Dim Sung's Chineese restauraunt stood out like a sore thumb. The overly large red and gold awning was in sharp contrast to the rest of the dull brick buildings on the street. Steele slide inside and found Harry at a small table near the back. He sat down across from his friend and glanced around. "So Harry, care to tell me why, if you're not in trouble with the law you want to be seen as far away from a dead body as possible?"

"I swear to you Mick," Harry said, taking a sip of the green tea, "I'm not a wanted man."

"So what are you avoiding?" the food came before the old man could respond. A plate of fried rice was paced before Harry and a nice plate of General Tso's Chicken for Steele.

"Hope you don't mind me ordering for you-I do vaugely remember you saying you liked that spicy crap."

"It's fine." Steele said taing a large bite.

"So how's life as a PI?" Harry asked him, as they ate.

"Not too bad. Good, really. How have you been?"

"So so. Been better. I'm getting old. Far far too old."

Steele shook his head at the old man. "Nonsense." He told his friend.

"Mick, I'm eighty years old! I'm old enough to be your father. Hell, I'm old enough to be your grandfather. Daniel's barely older than my boy! And living as a grifter, well, that's not something beneficial to a man my age. I was going to retire with this money. Take the quarter mil, move out west-there's a great place I saw in the middle of nowhere, where it would just be me and whoever I wanted around me, no hustle and bustle of city life. I could kick back and relax. Put my past behind me."

Steele nodded, he knew the feeling all too well. It was part of the reason he liked being in LA so much. He decided to change the subject. "Do you know anyone who might want to kill Bart?" Four years as a dectective had ingrained into him what questions should be asked and how to ask them. He had learned a lot in those four years.

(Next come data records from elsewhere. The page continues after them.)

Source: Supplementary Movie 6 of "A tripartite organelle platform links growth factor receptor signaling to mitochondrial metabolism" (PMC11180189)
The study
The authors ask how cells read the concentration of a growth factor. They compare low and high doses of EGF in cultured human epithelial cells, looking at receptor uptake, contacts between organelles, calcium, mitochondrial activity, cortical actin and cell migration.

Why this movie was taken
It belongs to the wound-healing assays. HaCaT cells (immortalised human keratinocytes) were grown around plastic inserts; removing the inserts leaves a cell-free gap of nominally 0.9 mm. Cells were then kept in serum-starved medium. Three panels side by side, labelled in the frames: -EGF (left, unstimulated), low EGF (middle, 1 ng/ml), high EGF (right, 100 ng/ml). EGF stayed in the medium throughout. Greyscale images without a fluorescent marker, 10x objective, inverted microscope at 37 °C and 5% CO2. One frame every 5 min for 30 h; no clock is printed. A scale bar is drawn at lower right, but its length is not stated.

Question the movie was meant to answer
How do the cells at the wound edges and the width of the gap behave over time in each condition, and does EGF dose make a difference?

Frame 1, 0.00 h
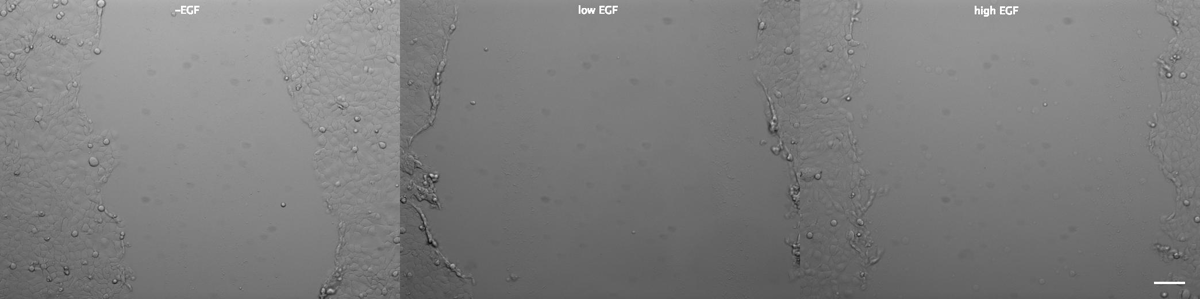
Each panel shows two sheets of HaCaT keratinocytes facing each other across bare substrate. Cells in these sheets are held together by cadherin junctions and to the dish by integrins. A free edge normally lets border cells polarise, push out actin-driven lamellipodia and pull on the cells behind, so the sheet advances as a group. EGF receptor signalling through ERK, PI3K and Rac, along with calcium, promotes this by driving protrusion and adhesion turnover. In other work, low EGF favours clathrin-mediated uptake and sustained signalling, while high doses also engage non-clathrin uptake, which sends more receptor for degradation. The experiment asks whether dose changes migration in serum-starved cells, where proliferation should contribute less.

The sheets are still at the start, with no cells bridging any gap. In the high-EGF close-up, the cells behind the edge are flat and tightly packed, and the border is ragged, with a few small cells jutting out but no broad lamellipodia resolved. The low-EGF borders are thick and ridged, probably sheet that peeled or rolled back when the insert came off. Scattered round, refractile cells are probably loosely attached, dying or mitotic. The gaps start unequal, narrowest without EGF and widest at low EGF, so the distance each edge advances will be a fairer comparison than closure alone.

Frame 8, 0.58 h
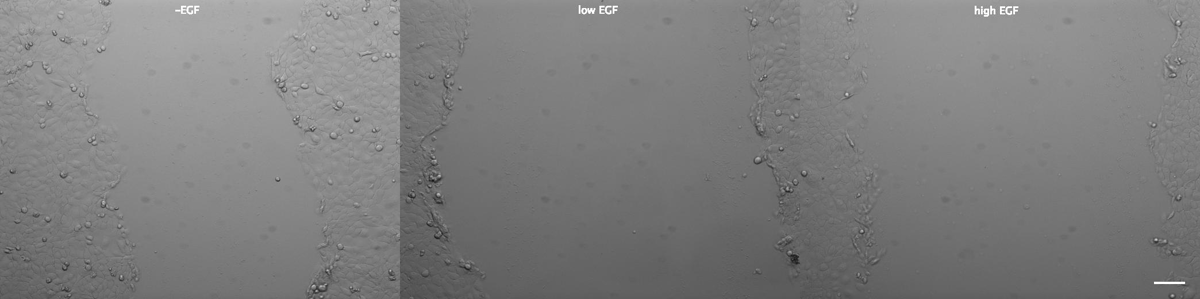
The border cells have begun to spread onto the substrate, even without EGF. In the unstimulated near sheet, cells at the edge move forward while those several rows back barely shift, so that front is stretching and flattening. The facing far sheet behaves differently: cells two or more scale-bar lengths behind its edge move toward the gap at about half the edge's pace or faster, so much of that sheet slides as it stretches. This probably reflects release from contact on one side plus residual or self-made EGFR ligands, which keratinocytes are known to secrete.

At low EGF, the thick borders loosen into flatter sheet with scattered round cells. This is probably folded sheet re-adhering, so its early gain should not be credited to EGF. The high-EGF edges have hardly advanced, less than either of the others, so EGF gives no early benefit here.

Without EGF, several round cells behind the edges pinch into pairs, and some of these flatten within minutes, confirming that some round cells are mitotic. They were probably committed to division before starvation. Beaded clusters near the border look more like blebbing, dying cells.

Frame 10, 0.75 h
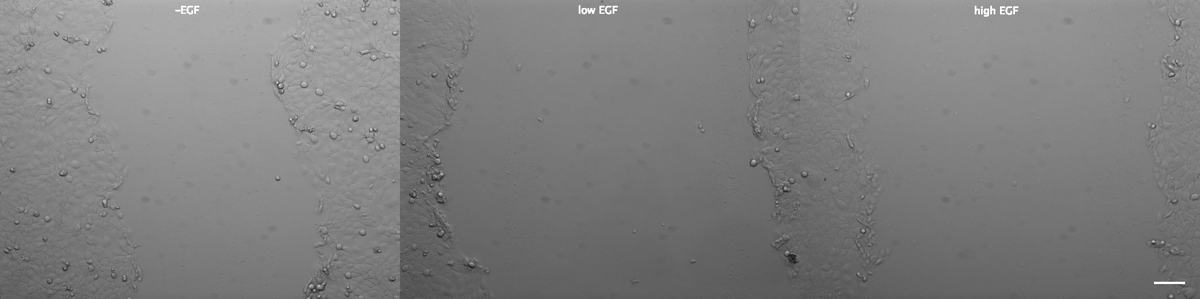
The border cells keep spreading slowly, and over ten minutes no front clearly pulls ahead. Keratinocyte sheets in other work typically advance some tens of micrometres an hour, so only a few micrometres would be expected here. At high EGF, a few spindle-shaped cells low on the near border lean slightly further onto bare substrate, while the rest of that edge holds its ragged outline. EGF receptor activation and ERK signalling usually peak within minutes, so the lag probably reflects the slower work of building new adhesions and polarising cells that are still tied to neighbours.

A pale, elongated shape that appears just ahead of this border and is gone five minutes later is probably drifting material, not a protrusion. Small round bodies in the low-EGF gap also change position between frames, consistent with detached cells or fragments floating above the dish. They are not migrating cells and should not count toward closure. The thick, clustered low-EGF borders have only partly flattened, so that sheet is still recovering. There is still no dose effect to read.

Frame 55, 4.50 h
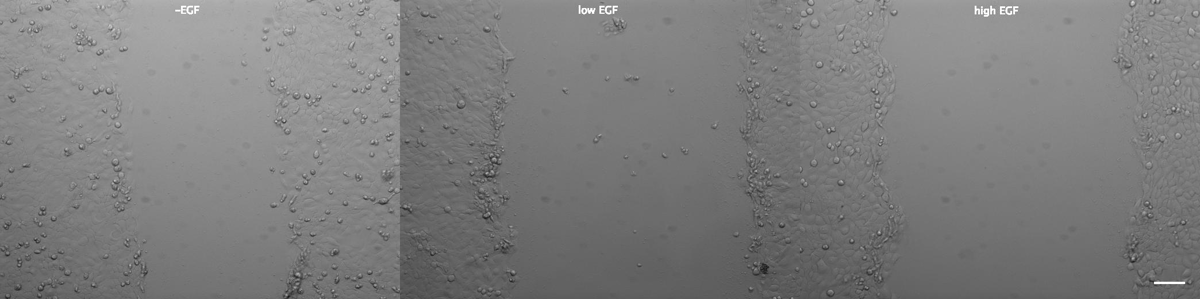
The sheets have moved from local spreading to a broader advance in all three conditions, and the difference now lies in who keeps going. Without EGF, cells fill indentations and the lower far border moves in clearly, while the upper far border hardly moves; this advance has almost stopped since about 3 h. At low EGF, the indented near border advances most and straightens, carrying its clumps of round cells with it, and cells several rows back lie elongated toward the gap. Front cells are probably pulling on junction-linked followers. This border too is fastest before about 3 h and then slows, so much of the gain is probably peeled sheet re-spreading.

At high EGF, both borders gain pace instead, and since 3 h that gap narrows at least twice as fast as either of the others. A thin, smooth-edged apron of flattened cells now leads the round ones in broad scallops, consistent with Rac-driven lamellipodia. Total closure since the start is still no greater than without EGF, so the emerging benefit of the high dose is persistence, not an early lead.

A small clump of cells settles in the low-EGF gap at about 3.2 h; it landed there and did not migrate from a border. Round cells become more numerous over the sheets in every condition. A few pair, as in division, but one lumpy, blebbing cluster without EGF suggests death, perhaps because starvation withdraws survival signals.

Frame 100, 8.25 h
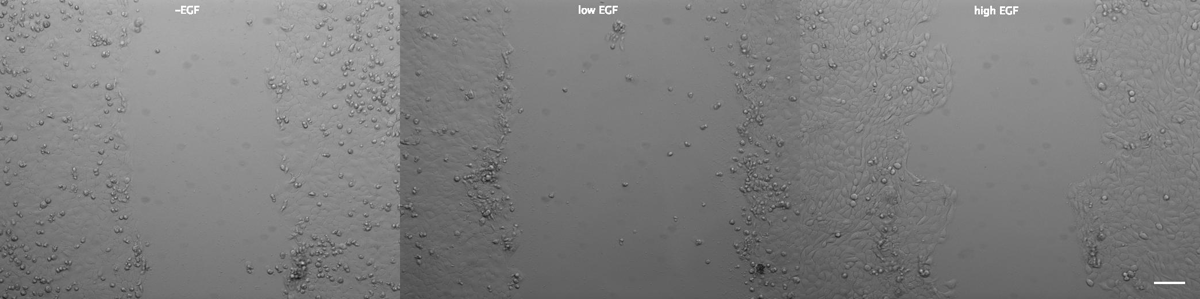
At high EGF the keratinocytes have broken into rapid collective migration, and the dose effect is now clear. Both borders advance steadily and bulge into broad lobes, the near one leaving behind the line of round cells that marked its former edge. Cells well behind these fronts look flatter and more spread, so followers are probably moving and stretching too. Lobes suggest that some border groups protrude and pull harder than others. Strong EGFR activation, perhaps with the calcium and mitochondrial responses studied here, could drive this cortical actin remodelling, but the movie shows only movement.

The low-EGF borders barely progress, closer to the nearly stalled unstimulated ones, so their earlier advance was probably mostly re-spreading rather than a sustained EGF response.

Without EGF, round cells crowd the far sheet, then largely clear from its middle by 8.25 h and gather near the lower clump. Many are therefore probably loose cells drifting over the sheet, so the earlier rise in their number need not mean local division or death.

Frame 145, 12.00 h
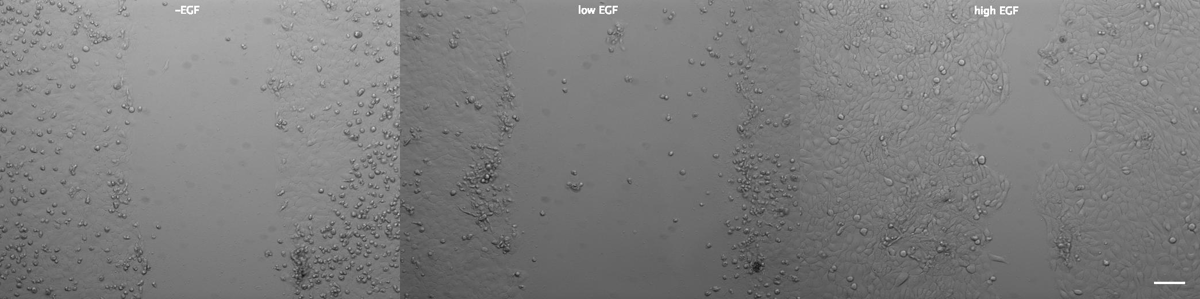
At high EGF the two sheets keep advancing as connected lobes, with only about one scale-bar length of bare substrate left between facing lobes and no contact yet. The near front does more of the work, covering nearly two scale-bar lengths since 8.25 h against about one for the far front, and cells behind the far front are slowing. A narrow tip leads the lower near lobe at about 9.5 to 10 h, then cells beside it catch up and the front broadens. This resembles leader cells pulling followers through cadherin junctions. Recesses also fill, though they lag behind the lobes. Movement and spreading reach deep into the near sheet, not just its border.

The unstimulated and low-EGF borders hardly move, so 1 ng/ml still gives little sustained response here. In other work on starved, confluent HaCaT sheets, 1 ng/ml switched on canonical EGFR signalling and cell-cycle entry without reawakening motility, which needed higher doses (PMC12866692). The same may hold here: receptors may be signalling without reaching a motility threshold.

Without EGF, round cells fan out from the lower clump over the far sheet, while attached border cells stay put and the cobblestone beneath looks intact. This supports passive drift of loose cells, probably dead or dying, rather than local proliferation.

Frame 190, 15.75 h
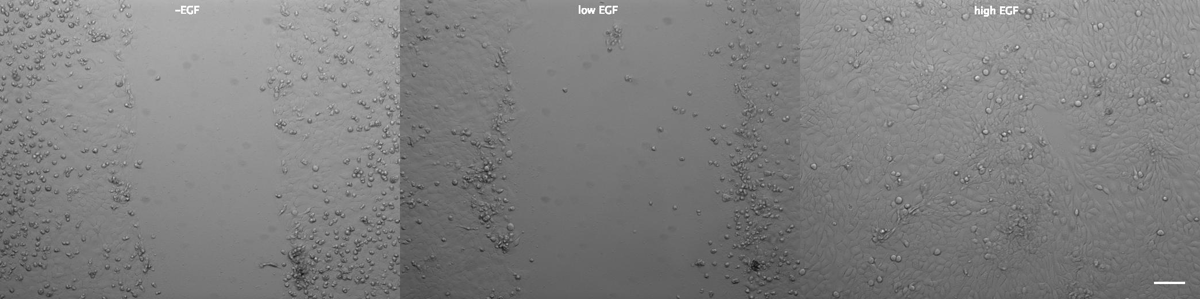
At 100 ng/ml EGF the two sheets have met and nearly sealed the wound, and the near sheet has won the contest. Facing lobes touch at both upper and lower levels at about 13 h, pinching the gap into separate bare pockets. The lower pocket closes by about 15.2 h, and by 15.75 h one smooth patch about a scale-bar length across remains in the middle, the remnant of the largest pocket. Spindle-shaped cells jutting from the near front at 12 to 13.25 h are overtaken and absorbed by the sheet.

Contact does not stop the cells; it changes who leads. The far sheet, which had been moving toward the gap, slows to a halt at about 12 to 13 h and then reverses, so that by 15.75 h most of both sheets and the closing seam travel toward the far side. The near sheet is probably pushing or recruiting its neighbour through new junctions, though a shared polarity signal could do the same. A dense cluster behind the former near front rides along, and a strand of cells lengthens behind it from a knot that stays fixed, suggesting that the moving sheet stretches cells held at an anchored point. A few round pairs may be dividing cells.

The unstimulated and low-EGF borders remain stalled, with only loose cells shifting, so 1 ng/ml still does not sustain closure here.

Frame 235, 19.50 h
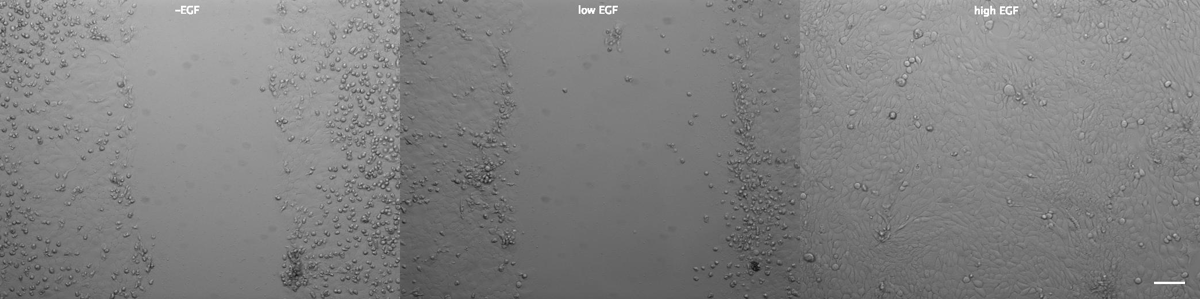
At 100 ng/ml EGF the keratinocytes have sealed the wound but not stopped moving. The smooth patch is gone by about 17 h, leaving one continuous sheet, and most of the field now flows toward the far side at about 0.6 to 0.7 scale-bar lengths an hour. The former far sheet is carried outward, away from the wound it had been closing. The dense cluster from the near sheet glides with this stream, by more than two and a half scale-bar lengths toward the far side and nearly two downward, to the lower limit of the field. The knot with its stretched strand stays nearly fixed, so neighbouring regions must shear past each other. Elongated cells below line up in curved streams, as in monolayers that flow while confluent. Persistent EGF probably keeps protrusion and adhesion turnover high; in other work EGF alone set starved, unwounded HaCaT sheets moving collectively (PMC6131553), so this flow need not depend on a free edge.

The unstimulated and low-EGF borders still hold their positions, so late migration has not rescued either condition. Without EGF, round cells thin out over the far sheet until about 17 h, then crowd back from its lower outer side, while the flat cells beneath stay in place. This reversal again favours drifting loose cells over local division.

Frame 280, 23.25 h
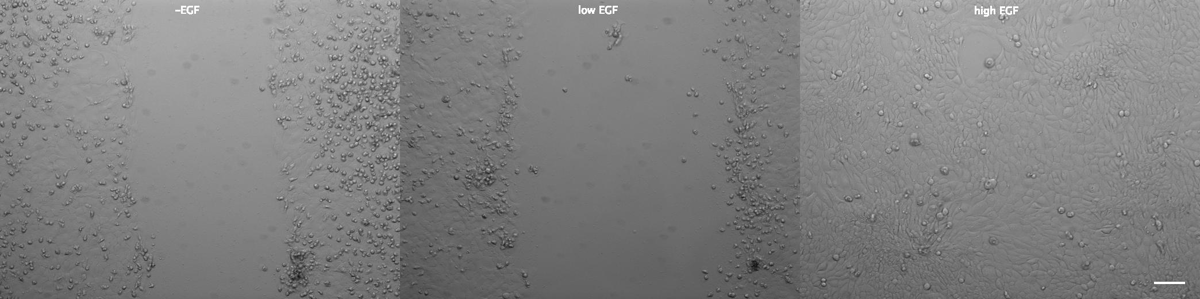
At 100 ng/ml EGF the healed keratinocyte sheet keeps flowing, so closing the wound has not switched motility off. The dense cluster is carried out of view past the lower limit of the field by about 20.75 h, so its disappearance says nothing about whether it spread or came apart. The knot, fixed until about 19.5 h, now gives way and moves more than one scale-bar length toward the far side, so its anchorage has yielded to the surrounding flow.

The motion also strains the layer. At about 22.4 h a smooth, rounded opening appears between cells in the upper part of the sheet and widens to just over one scale-bar length by 23.25 h, with curved, flattened cells lining its rim and round bodies lying over it. It is probably a tear where neighbouring streams pull apart, though a fluid-lifted dome or one very thin cell could look similar. Elsewhere the cells remain a continuous layer, so they are probably exchanging neighbours without losing cohesion.

The unstimulated and low-EGF borders still do not advance. Without EGF, round cells over the far sheet thin out until about 21.33 h, then crowd back by 22.67 h, far too fast for division. Small groups at the border keep their places while these cells shift, separating attached cells from a drifting loose population. The flat cells beneath stay intact, so these starved sheets look stalled, not disintegrating.

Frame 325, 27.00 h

"Well, I know he didnt have the money. I was going to let him pay me slowly, but I just wanted to have enough to get out of Boston, get somewhere else." Steele nodded and the old man paused for a minute, taking another drink and having a few bites of rice. "I can't believe he's dead, he was such a nice boy too, he was going to get married in a month."

"Do you know her name?" Steele asked him, and he shook his head. "The police might want to know who she is."

"Jesus Mick, you're acting like one of them yourself. Next thing I know you'll be showing up in a nice blue shirt with a badge on it."

"Relax Harry." Steele said, calming the old man. "You had nothing to do with the murder, you know that, I know that, and this is what I do, I figure out who killed people, I figure out why they killed them, I'm a PI. The sooner I figure out who killed Bart, the sooner the police find out, and the sooner you get your money."

That seemed to tame Harry a bit. He seemed more relaxed since Steele told him that he'd get his money. It's not like the man had a reason to like the police though, anyone who served time, much less a substantial number of years in prision hated the police.

"Her name was Michelle. Young girl, she had short brown hair and deep brown eyes, she's a pretty little thing." Steele nodded and reached for his wallet as the waiter deposited the check on their table.

"No Harry, this one's on me." His friend told him pulling out a twenty dollar bill and laying it on the table, snatching a fortune cookie with the same movement. He snaped it open and read what was inside. "I don't know what to make of this one." He said, looking at it, reading and rereading it.

"Well, what is it?"

"Facing problems from your past lead to resolutions in the future." Steele shrugged, just as puzzled as the old man about what the fortune meant, and they both walked back out into the crisp Boston air.